Оборотень упрямо шагал по лесу, ломал преграждавшие дорогу трухлявые высокие пни, покрытые похожим на ржавчину налётом, обходил ещё стоящие деревья, залитые коричневыми потёками или особо густо усеянные похожими на лошадиные копыта трутовиками. Но чем дальше, тем больше ему казалось, что они только глубже забирались в трущобы. А ещё, ему уже давно чудился чей-то нудный голосок. Он прислушался.
– Со сторожой полаюся, по кругу покатаюся… полаюся, по кругу покатаюся… Хорошо, весело…
Оборотень резко обернулся – никого, кроме венедов.
– … покатаюся, со сторожой полаюся…
Он передёрнул плечами, уж больно недобрая догадка пришла ему на ум:
– Навья?
В ответ раздался тихий, с придыханием, довольный смех.
– Со сторожой полаюся, по кругу покатаюся. Хорошо, весело… – снова завёл голос.

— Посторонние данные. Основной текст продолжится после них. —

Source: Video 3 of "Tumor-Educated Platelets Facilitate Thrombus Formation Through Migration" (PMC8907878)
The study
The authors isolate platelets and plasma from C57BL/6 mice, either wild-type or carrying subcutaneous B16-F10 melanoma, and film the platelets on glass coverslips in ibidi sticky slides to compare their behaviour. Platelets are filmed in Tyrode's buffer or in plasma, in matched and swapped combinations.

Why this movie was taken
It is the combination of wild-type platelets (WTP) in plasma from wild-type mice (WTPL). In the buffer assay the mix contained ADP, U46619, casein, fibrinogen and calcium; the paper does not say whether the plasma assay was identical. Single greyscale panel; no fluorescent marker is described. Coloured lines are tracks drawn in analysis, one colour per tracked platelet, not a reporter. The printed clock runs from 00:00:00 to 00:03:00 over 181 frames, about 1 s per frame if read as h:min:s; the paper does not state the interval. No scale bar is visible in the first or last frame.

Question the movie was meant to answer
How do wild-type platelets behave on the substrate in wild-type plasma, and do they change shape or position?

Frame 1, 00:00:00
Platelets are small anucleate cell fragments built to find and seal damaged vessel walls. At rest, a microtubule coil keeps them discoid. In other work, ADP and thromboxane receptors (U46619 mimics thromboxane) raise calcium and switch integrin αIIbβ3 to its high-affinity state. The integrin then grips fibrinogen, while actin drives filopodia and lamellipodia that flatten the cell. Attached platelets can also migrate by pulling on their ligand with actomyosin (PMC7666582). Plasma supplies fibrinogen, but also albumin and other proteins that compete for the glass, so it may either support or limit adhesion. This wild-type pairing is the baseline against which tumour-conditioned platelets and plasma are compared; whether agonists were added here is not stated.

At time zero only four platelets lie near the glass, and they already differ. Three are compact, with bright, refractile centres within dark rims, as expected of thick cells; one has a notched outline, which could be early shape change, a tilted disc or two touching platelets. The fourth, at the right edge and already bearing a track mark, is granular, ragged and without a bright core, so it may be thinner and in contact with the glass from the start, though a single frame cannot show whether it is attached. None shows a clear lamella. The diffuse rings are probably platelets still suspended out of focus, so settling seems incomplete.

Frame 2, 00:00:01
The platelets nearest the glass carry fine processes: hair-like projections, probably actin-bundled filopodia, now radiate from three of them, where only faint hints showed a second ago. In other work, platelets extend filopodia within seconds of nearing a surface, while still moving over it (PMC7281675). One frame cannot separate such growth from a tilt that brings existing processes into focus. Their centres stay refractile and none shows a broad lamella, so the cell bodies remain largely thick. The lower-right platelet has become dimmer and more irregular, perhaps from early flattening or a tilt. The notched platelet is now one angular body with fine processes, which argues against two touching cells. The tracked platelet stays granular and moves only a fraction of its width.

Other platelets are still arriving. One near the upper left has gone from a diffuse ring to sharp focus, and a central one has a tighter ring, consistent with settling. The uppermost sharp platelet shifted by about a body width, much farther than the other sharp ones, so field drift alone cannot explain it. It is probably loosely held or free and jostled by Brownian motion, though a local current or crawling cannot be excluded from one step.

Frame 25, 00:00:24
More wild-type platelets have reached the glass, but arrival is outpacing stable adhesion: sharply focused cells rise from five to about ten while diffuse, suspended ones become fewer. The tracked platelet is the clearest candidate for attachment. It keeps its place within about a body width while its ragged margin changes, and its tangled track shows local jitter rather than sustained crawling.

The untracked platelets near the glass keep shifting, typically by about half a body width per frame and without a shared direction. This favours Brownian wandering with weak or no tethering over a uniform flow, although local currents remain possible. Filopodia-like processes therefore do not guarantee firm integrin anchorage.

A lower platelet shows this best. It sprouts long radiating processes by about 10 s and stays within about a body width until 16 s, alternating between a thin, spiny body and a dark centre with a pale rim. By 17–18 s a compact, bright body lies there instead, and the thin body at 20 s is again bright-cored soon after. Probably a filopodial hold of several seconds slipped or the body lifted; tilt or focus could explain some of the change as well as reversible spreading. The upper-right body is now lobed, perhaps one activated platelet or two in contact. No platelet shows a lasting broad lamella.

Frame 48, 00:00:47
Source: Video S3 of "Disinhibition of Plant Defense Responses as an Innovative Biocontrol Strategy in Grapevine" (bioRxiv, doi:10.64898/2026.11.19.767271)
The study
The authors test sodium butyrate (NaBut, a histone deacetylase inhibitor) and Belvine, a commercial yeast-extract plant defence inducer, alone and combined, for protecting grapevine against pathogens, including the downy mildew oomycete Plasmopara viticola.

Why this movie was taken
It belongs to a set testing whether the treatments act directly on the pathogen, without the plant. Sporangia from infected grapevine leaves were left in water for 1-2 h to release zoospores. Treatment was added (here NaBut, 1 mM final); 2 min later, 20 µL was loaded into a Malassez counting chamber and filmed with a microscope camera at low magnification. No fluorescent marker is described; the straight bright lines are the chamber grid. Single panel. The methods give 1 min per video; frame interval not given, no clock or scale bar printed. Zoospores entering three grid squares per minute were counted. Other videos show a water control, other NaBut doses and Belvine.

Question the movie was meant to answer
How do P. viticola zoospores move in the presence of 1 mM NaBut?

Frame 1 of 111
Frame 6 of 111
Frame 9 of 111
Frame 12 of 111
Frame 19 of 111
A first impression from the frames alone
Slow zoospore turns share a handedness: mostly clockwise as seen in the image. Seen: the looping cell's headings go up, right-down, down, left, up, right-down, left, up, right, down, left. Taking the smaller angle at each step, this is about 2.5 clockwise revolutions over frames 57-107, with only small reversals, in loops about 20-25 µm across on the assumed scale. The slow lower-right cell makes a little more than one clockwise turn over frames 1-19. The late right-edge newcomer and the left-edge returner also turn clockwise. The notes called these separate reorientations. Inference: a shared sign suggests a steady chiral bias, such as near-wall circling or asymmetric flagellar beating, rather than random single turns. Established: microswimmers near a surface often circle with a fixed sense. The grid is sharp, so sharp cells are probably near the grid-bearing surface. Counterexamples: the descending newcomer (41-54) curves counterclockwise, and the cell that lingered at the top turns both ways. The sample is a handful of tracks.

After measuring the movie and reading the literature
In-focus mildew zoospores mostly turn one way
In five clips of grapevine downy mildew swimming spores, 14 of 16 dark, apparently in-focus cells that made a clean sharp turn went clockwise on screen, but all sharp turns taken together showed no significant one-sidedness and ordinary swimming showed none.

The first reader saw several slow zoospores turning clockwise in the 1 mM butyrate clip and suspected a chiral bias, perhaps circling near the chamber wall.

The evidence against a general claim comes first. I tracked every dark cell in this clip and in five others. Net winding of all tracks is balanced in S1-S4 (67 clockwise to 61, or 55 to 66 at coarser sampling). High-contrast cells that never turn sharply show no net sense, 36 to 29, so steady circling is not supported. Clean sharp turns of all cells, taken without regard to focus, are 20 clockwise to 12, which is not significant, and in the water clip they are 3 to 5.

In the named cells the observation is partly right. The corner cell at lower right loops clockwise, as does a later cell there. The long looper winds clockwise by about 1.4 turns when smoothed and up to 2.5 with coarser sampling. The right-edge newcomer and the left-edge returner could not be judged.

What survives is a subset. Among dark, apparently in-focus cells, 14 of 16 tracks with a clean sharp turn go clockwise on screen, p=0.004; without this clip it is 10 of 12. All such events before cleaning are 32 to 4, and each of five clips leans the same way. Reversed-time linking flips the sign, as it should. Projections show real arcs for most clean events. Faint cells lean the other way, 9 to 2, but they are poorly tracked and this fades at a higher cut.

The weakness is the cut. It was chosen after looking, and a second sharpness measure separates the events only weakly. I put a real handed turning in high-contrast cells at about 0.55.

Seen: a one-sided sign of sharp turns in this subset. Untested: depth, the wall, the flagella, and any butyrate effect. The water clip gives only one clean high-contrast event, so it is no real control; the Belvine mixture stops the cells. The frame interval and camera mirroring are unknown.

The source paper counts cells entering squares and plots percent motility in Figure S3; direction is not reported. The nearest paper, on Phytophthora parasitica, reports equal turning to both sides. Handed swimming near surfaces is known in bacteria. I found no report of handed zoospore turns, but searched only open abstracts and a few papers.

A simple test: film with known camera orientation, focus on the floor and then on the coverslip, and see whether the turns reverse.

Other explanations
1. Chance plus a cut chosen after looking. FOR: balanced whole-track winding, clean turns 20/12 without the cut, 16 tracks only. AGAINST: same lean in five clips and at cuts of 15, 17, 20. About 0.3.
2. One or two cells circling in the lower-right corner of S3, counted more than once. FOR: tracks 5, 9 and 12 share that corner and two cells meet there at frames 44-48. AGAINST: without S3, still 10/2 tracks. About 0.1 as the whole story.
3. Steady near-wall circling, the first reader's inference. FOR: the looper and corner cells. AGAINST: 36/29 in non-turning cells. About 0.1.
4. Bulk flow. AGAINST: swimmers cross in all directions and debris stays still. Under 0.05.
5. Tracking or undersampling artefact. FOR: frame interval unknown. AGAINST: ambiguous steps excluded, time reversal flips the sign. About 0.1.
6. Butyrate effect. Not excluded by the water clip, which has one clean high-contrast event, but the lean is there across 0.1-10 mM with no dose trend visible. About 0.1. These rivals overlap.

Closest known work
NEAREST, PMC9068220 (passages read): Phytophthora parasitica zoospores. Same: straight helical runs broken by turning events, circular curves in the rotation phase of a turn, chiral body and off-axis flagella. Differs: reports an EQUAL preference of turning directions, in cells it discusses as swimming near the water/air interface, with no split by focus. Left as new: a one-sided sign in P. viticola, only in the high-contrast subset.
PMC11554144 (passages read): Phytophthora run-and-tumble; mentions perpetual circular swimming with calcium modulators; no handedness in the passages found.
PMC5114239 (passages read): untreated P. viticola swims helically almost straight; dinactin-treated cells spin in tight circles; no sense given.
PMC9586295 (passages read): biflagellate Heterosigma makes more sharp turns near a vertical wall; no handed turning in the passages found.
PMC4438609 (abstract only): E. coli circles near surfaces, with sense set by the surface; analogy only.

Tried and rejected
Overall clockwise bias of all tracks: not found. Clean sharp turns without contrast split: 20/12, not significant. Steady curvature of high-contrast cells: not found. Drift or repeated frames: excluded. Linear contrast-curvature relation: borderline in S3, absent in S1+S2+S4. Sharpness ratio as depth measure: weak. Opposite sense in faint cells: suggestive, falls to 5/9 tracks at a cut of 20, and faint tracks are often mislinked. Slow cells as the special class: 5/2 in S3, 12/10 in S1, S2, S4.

Насколько может быть опасна навья, Оборотень знал, но и терпеть наездницу не собирался:
– Я те покатаюсь! – разозлился он. – Я те так покатаюсь, что век помнить будешь! Ей, Святомор!
– Чего?
– Ты в ведьмачье кольцо не наступал, давай-ка, теперь ты поведёшь.
– Так я леса не знаю.
– Ну и ладно. Веди в самую глушь. Пока кикимору не найдём, отсюда всё одно не выбраться.
– В глушь? Это я могу! – согласился Святомор, гордо поправляя меч. – Это я быстро. Ахнуть не успеете, как заведу! – он рванулся напролом, нещадно давя усохшие порховки, испускающие тучи коричневой пыли, оседавшей на его едва очистившиеся от глины сапоги.

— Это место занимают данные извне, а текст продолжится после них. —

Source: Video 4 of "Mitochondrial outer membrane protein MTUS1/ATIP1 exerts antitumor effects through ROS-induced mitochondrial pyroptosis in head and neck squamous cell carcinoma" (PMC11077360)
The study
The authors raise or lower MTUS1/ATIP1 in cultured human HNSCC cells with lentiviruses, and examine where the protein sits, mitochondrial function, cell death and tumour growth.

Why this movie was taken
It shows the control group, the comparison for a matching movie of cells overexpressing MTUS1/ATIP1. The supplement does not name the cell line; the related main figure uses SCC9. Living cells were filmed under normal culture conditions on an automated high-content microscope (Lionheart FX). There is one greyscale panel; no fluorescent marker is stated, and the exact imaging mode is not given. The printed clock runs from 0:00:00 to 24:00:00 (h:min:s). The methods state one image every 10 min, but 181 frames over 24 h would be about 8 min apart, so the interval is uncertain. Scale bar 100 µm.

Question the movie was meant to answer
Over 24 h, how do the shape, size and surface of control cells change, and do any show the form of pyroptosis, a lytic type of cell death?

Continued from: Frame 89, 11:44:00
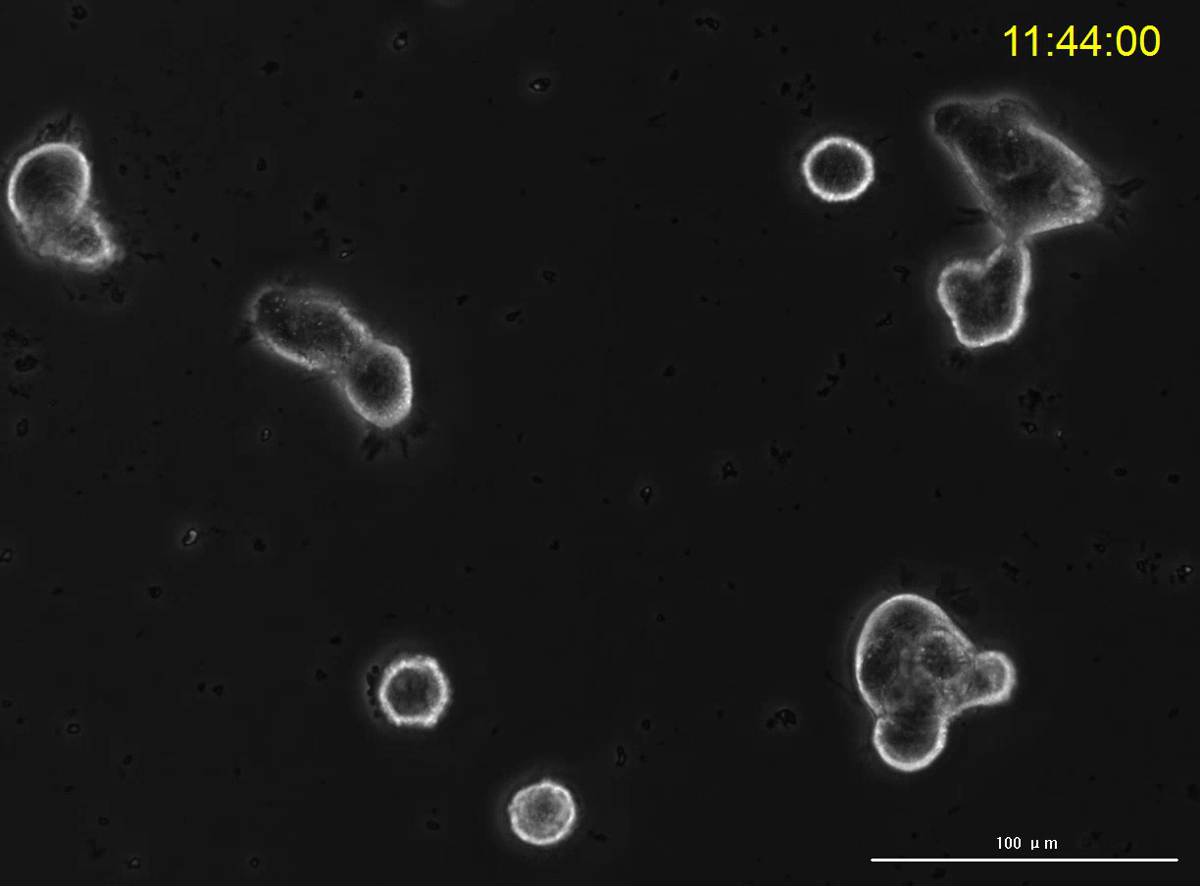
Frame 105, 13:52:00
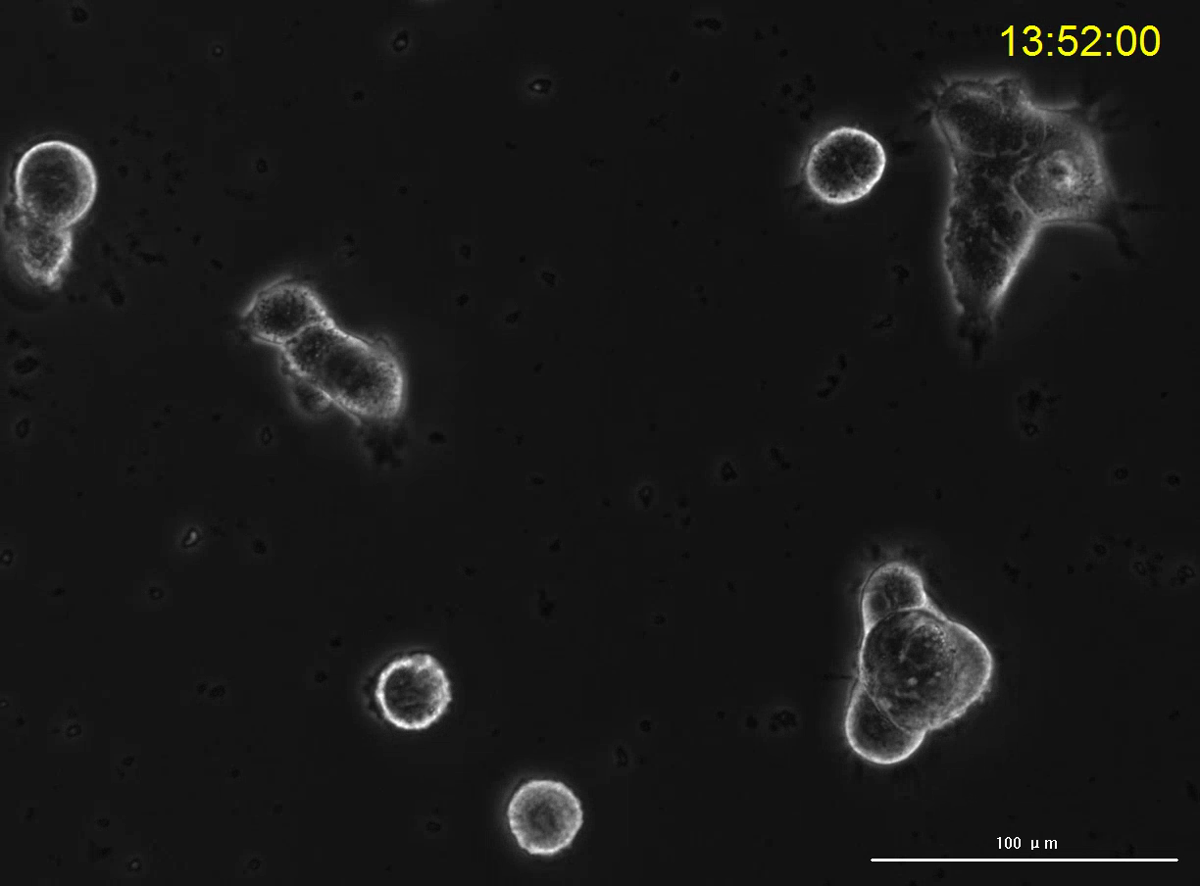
The control cells are shifting from loose aggregates toward attached, cohesive colonies. The heart-shaped group below the spindle-shaped group rounds up by 12:08, then its neck widens as it tapers. An internal boundary reappears by 13:12, and by 13:52 both groups form one low sheet, with spikes at its tip and a curved boundary around the corner cell. The granular body lay at that corner until 13:28; by 13:44 it sits over the cell's middle, inside a ring, so a neighbour has probably spread beneath it or taken it in. A nucleus is a less likely reading of this bright structure. Cadherin contacts are probably spreading while integrin grip flattens the cells. The fading rims fit lost height, since outlines and internal boundaries persist.

The trio again resolves into linked cells by 12:08, and its members then flatten and grow spikes, a second attempt at spreading.

The cluster absorbs its ring-bearing lobe by about 12:24, then pushes out a new upper lobe. Two round profiles overlie the mass at 12:08 and then give way to one broad central profile, favouring overlapping cells, although cell-in-cell engulfment or a division seen from above remains possible.

The daughter spheres and lowest cell remain round, with only slight size changes. The edge pair's granular partner swings beneath its neighbour, still intact. No cell ruptures.

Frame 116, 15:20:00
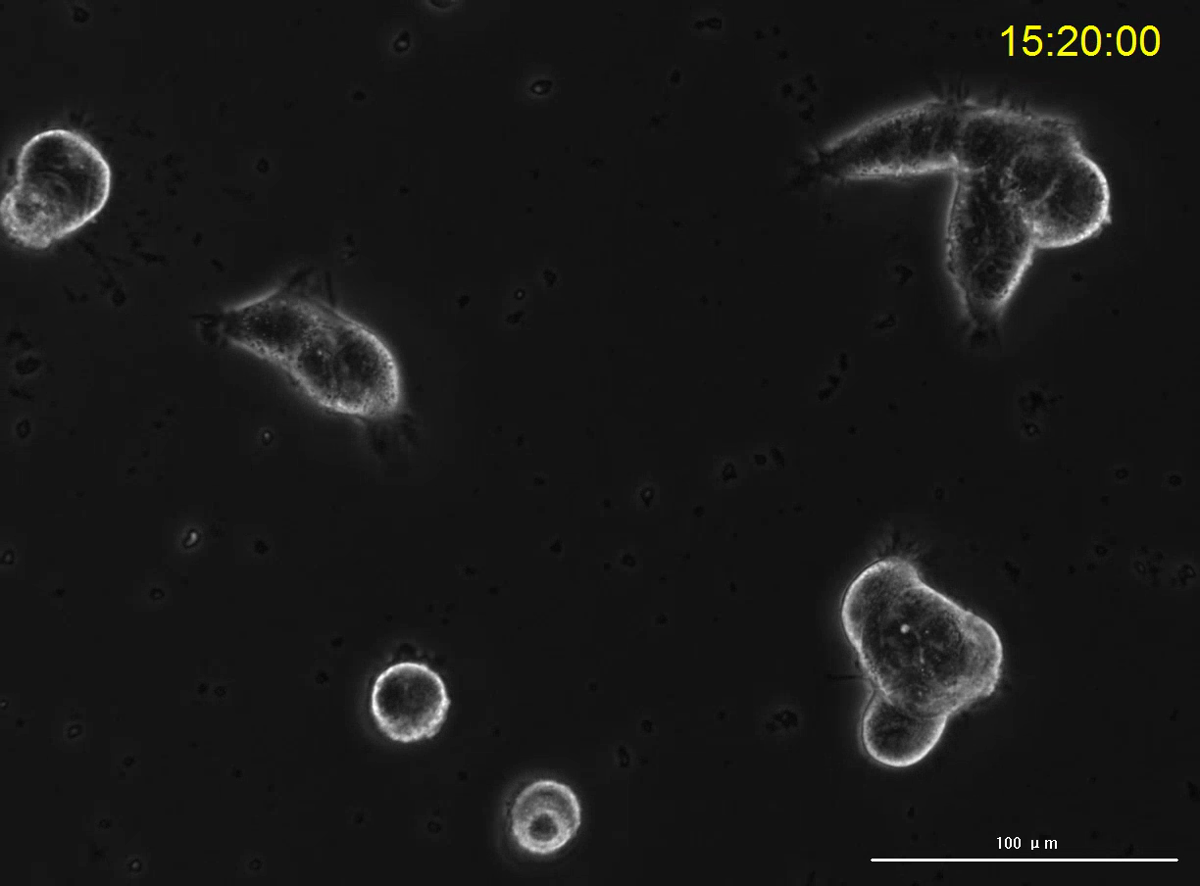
The control cells keep joining attached colonies, and the edge pair most likely gains a cell. Its smooth partner is a tight, bright dome behind the granular one at 14:24, is two separate round lobes at 14:32, and by 14:56 the lobes have closed into one rounded outline. That speed and course fit division followed by daughters settling back; a bleb is less likely, because both lobes are cell-like and neither swells on. The granular partner stays whole throughout.

The round body beside the low sheet, probably the newest daughters' sphere, becomes oval by 14:08, meets the sheet around 14:24, and by 14:40 is a slender arm with its free tip on the substrate. Such rapid elongation without detachment suggests polarised integrin grip plus a new cadherin junction. Within the sheet, the granular body slides off the corner cell toward the middle, and that cell rounds up by 15:20 with a brighter rim and a short bar inside. This could be lost adhesion or mitotic entry, and a furrow would decide.

The trio consolidates into one tapered group as its small granular side body disappears, arguing against a lytic balloon. The cluster's upper lobe merges into the mass.

The lowest cell is the one to watch: a ring appears inside it by 14:48 and becomes an off-centre round profile about 11 µm wide, perhaps a vacuole or an overlying bleb. Its outline barely changes, so this is not swelling, and no cell ruptures.

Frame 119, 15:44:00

– Да мы не торопимся. – Буркнул Карислав, но за Святомором пошёл, отмахиваясь от противных фиолетовых волосков и жгутиков, спускающихся с ещё не упавших деревьев и по молодецки круша совсем уже прогнившие, в жёлтых кожистых кружевах, мхе и сочно-рыжих семейках балбошкиных шапок стволы.
Ещё не стемнело, а они уже попали в самую сердцевину гнилого леса. Здесь упавшие колоды были надёжно укутаны мхом и превратились в вместилища тёмной трухи, в которую попеременно кто-то проваливался, обманувшись на твёрдое с виду дерево. Здесь было царство грибов всех форм, видов, цветов и оттенков. Семейные росли целыми гущами, родами, одиночки виднелись в самых неожиданных местах. Повсюду красовались жёлтые, красные, оранжевые мухоморы, из мха торчали «мавкины руки» – маленькие, ярко-жёлтые, словно молящие о чём-то. На пнях теснились бокальчики, кубки, заглянув в которые можно было увидеть семена, похожие на мизерные золотые монетки. Негниючники сменялись ломкими навозниками, вот, на дереве, на тонкой ножке болталась чья-то киноварная шляпка.